Das Vichy-Regime der faschistischen Kollaborateure unter Marschall Pétain brachte dann sogar noch einmal einen empfindlichen Rückschritt mit seiner ganz auf Kirche und Familie, Haushalt und Kinder fixierten Rolle der französischen Frau. Folgerichtig gehörten dann die gleichen Rechte für Frauen zu den wichtigsten Prinzipien, auf die sich die breitgefächerten Bewegungen der Résistance, von den Kommunisten und Sozialisten über die verschiedenen bürgerlichen Parteien bis zu den Royalisten für das Nachkriegsfrankreich geeinigt hatten. Die einzige Ausnahme bildeten die linksliberalen Radikalsozialisten, die das Wahlrecht für Frauen ablehnten, weil sie überzeugt waren, daß die meisten Frauen noch zu stark unter dem Einfluß der Kirche stünden und zugunsten der Reaktion wählen würden.

Bei der ersten Nachkriegs-Parlamentswahl vom Oktober 1945 zogen neben 553 männlichen Abgeordneten erstmals auch 33 Frauen, davon 17 Frauen mit dem Mandat der Französischen Kommunistischen Partei (PCF), in die Gesetzgebende Versammlung ein. Der Frauenanteil erhöhte sich mit den Jahren immer mehr, und heute sind von den 577 Abgeordneten der Nationalversammlung 215 Frauen.

Doch das aktive und passive Wahlrecht löste längst noch nicht das Problem der Benachteiligung der französischen Frauen. Es erforderte noch erbitterte Auseinandersetzungen im Parlament und in der Öffentlichkeit, um schrittweise die nach wie vor bestehenden Ungleichheiten zu beseitigen.

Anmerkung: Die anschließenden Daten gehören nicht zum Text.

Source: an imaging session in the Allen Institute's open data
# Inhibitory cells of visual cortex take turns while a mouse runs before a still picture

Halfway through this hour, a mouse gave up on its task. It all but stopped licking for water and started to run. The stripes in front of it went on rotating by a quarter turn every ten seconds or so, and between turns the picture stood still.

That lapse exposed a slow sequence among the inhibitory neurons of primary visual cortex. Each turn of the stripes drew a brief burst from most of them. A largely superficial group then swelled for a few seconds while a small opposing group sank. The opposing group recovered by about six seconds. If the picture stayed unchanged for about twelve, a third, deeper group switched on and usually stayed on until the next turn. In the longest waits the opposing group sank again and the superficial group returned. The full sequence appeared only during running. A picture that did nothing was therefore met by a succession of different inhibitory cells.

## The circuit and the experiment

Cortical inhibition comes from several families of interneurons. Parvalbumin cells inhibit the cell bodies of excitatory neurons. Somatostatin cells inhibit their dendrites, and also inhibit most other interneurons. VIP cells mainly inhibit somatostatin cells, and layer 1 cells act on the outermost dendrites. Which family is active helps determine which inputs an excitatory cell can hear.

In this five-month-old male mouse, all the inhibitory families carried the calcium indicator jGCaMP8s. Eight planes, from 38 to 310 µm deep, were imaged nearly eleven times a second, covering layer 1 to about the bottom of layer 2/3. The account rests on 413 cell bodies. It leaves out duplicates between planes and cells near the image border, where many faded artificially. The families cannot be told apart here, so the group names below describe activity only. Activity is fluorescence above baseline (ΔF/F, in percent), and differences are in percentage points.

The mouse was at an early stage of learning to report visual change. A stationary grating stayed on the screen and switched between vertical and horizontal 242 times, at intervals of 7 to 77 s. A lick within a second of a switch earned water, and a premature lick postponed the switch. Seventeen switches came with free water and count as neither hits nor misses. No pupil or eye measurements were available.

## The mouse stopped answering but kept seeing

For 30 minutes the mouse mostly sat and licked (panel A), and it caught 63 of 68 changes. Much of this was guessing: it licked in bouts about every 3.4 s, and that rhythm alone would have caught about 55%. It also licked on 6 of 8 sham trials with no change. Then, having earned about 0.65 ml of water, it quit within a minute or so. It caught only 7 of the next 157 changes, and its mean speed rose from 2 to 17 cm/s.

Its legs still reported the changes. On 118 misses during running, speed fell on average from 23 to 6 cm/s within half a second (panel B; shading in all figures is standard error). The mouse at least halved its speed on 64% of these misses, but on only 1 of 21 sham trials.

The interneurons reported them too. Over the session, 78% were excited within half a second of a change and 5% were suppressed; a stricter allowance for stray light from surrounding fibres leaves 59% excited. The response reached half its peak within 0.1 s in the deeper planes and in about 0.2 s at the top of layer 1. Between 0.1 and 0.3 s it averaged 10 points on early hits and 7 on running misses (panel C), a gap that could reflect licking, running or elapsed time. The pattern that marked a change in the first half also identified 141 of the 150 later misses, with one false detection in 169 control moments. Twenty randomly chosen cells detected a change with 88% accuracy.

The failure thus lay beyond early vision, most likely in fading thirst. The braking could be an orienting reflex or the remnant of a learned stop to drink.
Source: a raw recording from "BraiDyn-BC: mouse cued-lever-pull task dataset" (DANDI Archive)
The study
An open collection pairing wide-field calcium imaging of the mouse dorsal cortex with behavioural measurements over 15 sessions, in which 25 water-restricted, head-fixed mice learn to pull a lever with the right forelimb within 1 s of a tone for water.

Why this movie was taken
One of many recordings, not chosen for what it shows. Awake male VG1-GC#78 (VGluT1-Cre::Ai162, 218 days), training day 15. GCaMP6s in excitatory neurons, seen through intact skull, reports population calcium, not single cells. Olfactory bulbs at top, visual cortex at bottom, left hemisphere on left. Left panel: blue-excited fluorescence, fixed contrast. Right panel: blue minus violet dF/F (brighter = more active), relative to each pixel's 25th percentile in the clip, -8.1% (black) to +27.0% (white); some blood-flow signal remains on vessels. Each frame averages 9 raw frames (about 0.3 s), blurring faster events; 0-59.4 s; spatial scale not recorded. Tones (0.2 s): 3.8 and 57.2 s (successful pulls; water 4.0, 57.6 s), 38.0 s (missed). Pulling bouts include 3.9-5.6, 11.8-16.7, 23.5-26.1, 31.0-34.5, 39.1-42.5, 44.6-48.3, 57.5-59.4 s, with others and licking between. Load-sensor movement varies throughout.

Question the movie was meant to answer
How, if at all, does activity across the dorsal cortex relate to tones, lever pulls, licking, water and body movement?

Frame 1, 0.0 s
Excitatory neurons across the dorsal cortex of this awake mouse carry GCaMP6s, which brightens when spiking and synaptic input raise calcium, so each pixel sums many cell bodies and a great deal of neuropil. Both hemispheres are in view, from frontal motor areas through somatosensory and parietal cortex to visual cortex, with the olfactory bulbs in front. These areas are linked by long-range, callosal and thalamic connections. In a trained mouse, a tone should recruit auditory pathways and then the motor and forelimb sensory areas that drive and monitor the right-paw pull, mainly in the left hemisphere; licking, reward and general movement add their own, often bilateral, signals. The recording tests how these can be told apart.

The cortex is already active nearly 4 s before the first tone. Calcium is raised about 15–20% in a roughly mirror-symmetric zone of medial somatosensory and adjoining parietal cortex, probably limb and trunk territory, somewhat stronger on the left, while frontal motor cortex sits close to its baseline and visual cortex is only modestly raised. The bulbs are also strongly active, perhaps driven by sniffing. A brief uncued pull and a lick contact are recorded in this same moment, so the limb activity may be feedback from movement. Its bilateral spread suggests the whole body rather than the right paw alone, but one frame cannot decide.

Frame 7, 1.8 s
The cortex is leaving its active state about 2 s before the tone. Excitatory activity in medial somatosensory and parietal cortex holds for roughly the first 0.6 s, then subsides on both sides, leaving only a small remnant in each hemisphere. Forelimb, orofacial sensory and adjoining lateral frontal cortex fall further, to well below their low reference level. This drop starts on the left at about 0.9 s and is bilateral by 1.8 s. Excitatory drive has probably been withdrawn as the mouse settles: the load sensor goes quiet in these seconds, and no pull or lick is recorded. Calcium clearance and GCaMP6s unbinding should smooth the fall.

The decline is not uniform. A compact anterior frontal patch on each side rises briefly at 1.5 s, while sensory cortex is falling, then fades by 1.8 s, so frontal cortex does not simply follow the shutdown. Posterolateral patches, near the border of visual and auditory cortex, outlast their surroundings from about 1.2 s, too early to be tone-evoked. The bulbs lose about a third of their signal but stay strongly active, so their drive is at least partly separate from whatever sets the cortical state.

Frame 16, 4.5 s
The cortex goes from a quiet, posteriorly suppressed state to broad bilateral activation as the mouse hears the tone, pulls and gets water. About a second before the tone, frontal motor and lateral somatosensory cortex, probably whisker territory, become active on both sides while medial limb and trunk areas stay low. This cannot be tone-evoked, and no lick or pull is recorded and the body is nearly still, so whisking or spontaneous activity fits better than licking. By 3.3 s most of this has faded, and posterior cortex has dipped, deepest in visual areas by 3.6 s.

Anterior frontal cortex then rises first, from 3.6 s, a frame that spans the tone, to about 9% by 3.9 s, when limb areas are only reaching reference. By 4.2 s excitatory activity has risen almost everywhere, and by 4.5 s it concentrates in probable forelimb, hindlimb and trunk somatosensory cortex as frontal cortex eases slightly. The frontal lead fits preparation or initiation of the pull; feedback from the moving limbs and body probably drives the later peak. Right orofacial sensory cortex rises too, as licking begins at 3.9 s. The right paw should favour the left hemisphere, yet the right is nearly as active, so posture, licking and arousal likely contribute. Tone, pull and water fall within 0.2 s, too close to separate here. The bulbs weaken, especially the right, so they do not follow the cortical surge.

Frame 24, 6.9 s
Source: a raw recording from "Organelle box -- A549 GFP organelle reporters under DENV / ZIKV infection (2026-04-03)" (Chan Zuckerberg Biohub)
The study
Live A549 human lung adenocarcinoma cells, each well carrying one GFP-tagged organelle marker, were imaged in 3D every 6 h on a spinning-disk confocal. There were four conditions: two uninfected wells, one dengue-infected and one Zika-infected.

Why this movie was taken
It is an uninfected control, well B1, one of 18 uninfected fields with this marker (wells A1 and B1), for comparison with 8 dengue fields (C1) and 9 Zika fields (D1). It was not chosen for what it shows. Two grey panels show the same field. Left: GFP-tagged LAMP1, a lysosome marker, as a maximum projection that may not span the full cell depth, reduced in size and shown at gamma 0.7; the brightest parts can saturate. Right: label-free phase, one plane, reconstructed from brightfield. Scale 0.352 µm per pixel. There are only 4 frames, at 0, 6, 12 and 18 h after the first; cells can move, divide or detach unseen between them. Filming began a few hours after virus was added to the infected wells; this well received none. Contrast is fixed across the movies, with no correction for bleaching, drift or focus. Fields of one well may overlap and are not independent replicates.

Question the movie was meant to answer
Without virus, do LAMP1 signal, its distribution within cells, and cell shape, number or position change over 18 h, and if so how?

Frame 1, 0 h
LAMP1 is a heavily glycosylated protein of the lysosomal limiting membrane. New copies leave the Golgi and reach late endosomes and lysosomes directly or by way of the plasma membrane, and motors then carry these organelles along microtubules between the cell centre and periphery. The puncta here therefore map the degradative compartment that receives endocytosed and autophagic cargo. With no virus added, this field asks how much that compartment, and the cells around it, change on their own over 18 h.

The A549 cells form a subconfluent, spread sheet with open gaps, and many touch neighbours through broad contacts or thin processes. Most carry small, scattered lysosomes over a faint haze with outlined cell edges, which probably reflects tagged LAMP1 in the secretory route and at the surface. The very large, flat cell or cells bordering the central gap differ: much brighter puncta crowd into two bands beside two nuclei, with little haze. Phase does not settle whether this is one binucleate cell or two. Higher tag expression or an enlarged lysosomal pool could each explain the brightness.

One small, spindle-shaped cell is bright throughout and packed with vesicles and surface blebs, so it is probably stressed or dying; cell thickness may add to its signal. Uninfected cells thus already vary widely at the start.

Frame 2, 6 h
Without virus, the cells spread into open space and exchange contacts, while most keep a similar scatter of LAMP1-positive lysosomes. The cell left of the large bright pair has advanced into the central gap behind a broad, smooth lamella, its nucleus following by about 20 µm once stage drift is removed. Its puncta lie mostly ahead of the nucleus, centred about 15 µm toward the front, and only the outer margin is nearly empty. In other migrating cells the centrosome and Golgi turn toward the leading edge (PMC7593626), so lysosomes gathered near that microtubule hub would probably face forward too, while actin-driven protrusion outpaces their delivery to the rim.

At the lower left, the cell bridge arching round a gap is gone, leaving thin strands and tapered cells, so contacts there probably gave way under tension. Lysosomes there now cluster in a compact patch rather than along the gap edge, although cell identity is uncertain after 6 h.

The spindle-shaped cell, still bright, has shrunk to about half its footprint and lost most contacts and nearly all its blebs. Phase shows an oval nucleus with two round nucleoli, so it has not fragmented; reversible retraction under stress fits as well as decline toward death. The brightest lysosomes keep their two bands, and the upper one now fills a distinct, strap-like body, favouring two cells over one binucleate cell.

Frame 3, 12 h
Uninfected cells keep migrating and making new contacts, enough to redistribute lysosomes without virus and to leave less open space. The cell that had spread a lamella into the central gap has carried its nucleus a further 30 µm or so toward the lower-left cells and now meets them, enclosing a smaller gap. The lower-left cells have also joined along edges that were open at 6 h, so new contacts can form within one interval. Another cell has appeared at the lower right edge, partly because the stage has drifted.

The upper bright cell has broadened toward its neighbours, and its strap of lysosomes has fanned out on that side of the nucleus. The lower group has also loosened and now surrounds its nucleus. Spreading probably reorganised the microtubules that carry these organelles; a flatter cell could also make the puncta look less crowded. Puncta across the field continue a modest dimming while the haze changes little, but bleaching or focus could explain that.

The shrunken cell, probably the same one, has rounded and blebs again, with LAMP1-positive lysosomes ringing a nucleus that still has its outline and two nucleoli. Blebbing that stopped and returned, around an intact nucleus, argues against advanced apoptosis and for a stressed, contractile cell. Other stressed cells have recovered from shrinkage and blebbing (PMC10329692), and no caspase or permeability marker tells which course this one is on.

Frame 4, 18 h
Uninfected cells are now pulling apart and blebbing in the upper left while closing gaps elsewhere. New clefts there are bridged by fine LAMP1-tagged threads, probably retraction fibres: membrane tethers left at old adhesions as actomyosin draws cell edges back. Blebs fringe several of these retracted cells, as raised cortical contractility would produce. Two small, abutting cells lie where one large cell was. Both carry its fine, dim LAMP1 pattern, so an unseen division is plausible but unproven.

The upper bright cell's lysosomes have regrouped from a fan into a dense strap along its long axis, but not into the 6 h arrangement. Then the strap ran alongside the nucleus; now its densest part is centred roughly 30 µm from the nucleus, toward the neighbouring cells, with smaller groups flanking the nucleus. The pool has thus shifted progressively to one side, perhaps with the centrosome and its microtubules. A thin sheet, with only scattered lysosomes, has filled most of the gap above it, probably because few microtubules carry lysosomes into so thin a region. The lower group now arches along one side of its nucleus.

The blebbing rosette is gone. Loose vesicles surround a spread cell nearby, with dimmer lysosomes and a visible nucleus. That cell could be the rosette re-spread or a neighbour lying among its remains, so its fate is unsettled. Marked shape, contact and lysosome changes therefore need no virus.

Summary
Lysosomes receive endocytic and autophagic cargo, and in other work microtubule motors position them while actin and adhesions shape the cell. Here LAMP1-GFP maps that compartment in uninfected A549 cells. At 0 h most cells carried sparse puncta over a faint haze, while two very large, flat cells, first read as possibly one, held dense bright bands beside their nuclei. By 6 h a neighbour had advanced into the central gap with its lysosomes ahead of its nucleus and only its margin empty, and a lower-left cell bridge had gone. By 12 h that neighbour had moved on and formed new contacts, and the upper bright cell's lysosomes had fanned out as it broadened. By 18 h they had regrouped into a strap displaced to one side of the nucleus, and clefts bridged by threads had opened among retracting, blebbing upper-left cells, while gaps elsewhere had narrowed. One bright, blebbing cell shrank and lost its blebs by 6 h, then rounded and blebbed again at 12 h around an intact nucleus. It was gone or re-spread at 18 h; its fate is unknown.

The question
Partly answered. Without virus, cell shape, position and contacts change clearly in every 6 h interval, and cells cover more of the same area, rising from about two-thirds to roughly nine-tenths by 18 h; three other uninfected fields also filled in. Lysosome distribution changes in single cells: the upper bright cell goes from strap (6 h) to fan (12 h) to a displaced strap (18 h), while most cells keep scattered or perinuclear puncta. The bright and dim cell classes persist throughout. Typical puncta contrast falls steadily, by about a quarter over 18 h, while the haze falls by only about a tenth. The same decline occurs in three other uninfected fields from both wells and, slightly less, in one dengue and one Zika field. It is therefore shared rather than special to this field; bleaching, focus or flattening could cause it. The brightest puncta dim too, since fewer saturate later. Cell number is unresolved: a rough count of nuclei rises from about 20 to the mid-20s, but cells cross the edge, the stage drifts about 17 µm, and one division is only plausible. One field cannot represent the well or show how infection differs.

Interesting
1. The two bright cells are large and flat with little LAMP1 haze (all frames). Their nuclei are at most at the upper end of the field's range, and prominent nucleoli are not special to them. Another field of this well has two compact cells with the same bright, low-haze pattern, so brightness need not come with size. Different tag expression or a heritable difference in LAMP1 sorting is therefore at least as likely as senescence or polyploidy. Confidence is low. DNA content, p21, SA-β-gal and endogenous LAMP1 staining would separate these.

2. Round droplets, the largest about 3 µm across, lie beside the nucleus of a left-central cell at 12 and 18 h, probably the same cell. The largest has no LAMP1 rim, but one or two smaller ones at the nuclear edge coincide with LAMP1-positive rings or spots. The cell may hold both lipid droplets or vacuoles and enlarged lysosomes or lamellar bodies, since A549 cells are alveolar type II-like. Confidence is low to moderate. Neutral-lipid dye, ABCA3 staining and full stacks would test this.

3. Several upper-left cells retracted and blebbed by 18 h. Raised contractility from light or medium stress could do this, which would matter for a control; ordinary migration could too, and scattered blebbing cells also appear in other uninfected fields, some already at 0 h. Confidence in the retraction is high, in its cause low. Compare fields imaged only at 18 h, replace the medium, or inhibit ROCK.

So wurde erst 1965 ein Gesetz erlassen, nach dem Frauen auch ohne Zustimmung ihres Mannes einen Beruf ausüben, ihr eigenes Vermögen verwalten, ein Konto eröffnen und Schecks ausstellen dürfen. Erst seit 1967 ist Schwangerschaftsverhütung gesetzlich erlaubt und Schwangerschaftsabbruch seit 1975.

Völlig durchgesetzt ist die Gleichberechtigung immer noch nicht. Zwar gibt es inzwischen Gesetze und Selbstverpflichtungen über die paritätische Besetzung von Führungsposten in Politik und Wirtschaft, aber immer noch verdienen Frauen bei gleicher Arbeitszeit und Qualifizierung im Schnitt vier Prozent weniger als Männer, obwohl eigentlich per Gesetz seit 1972 gleiche Löhne vorgeschrieben sind.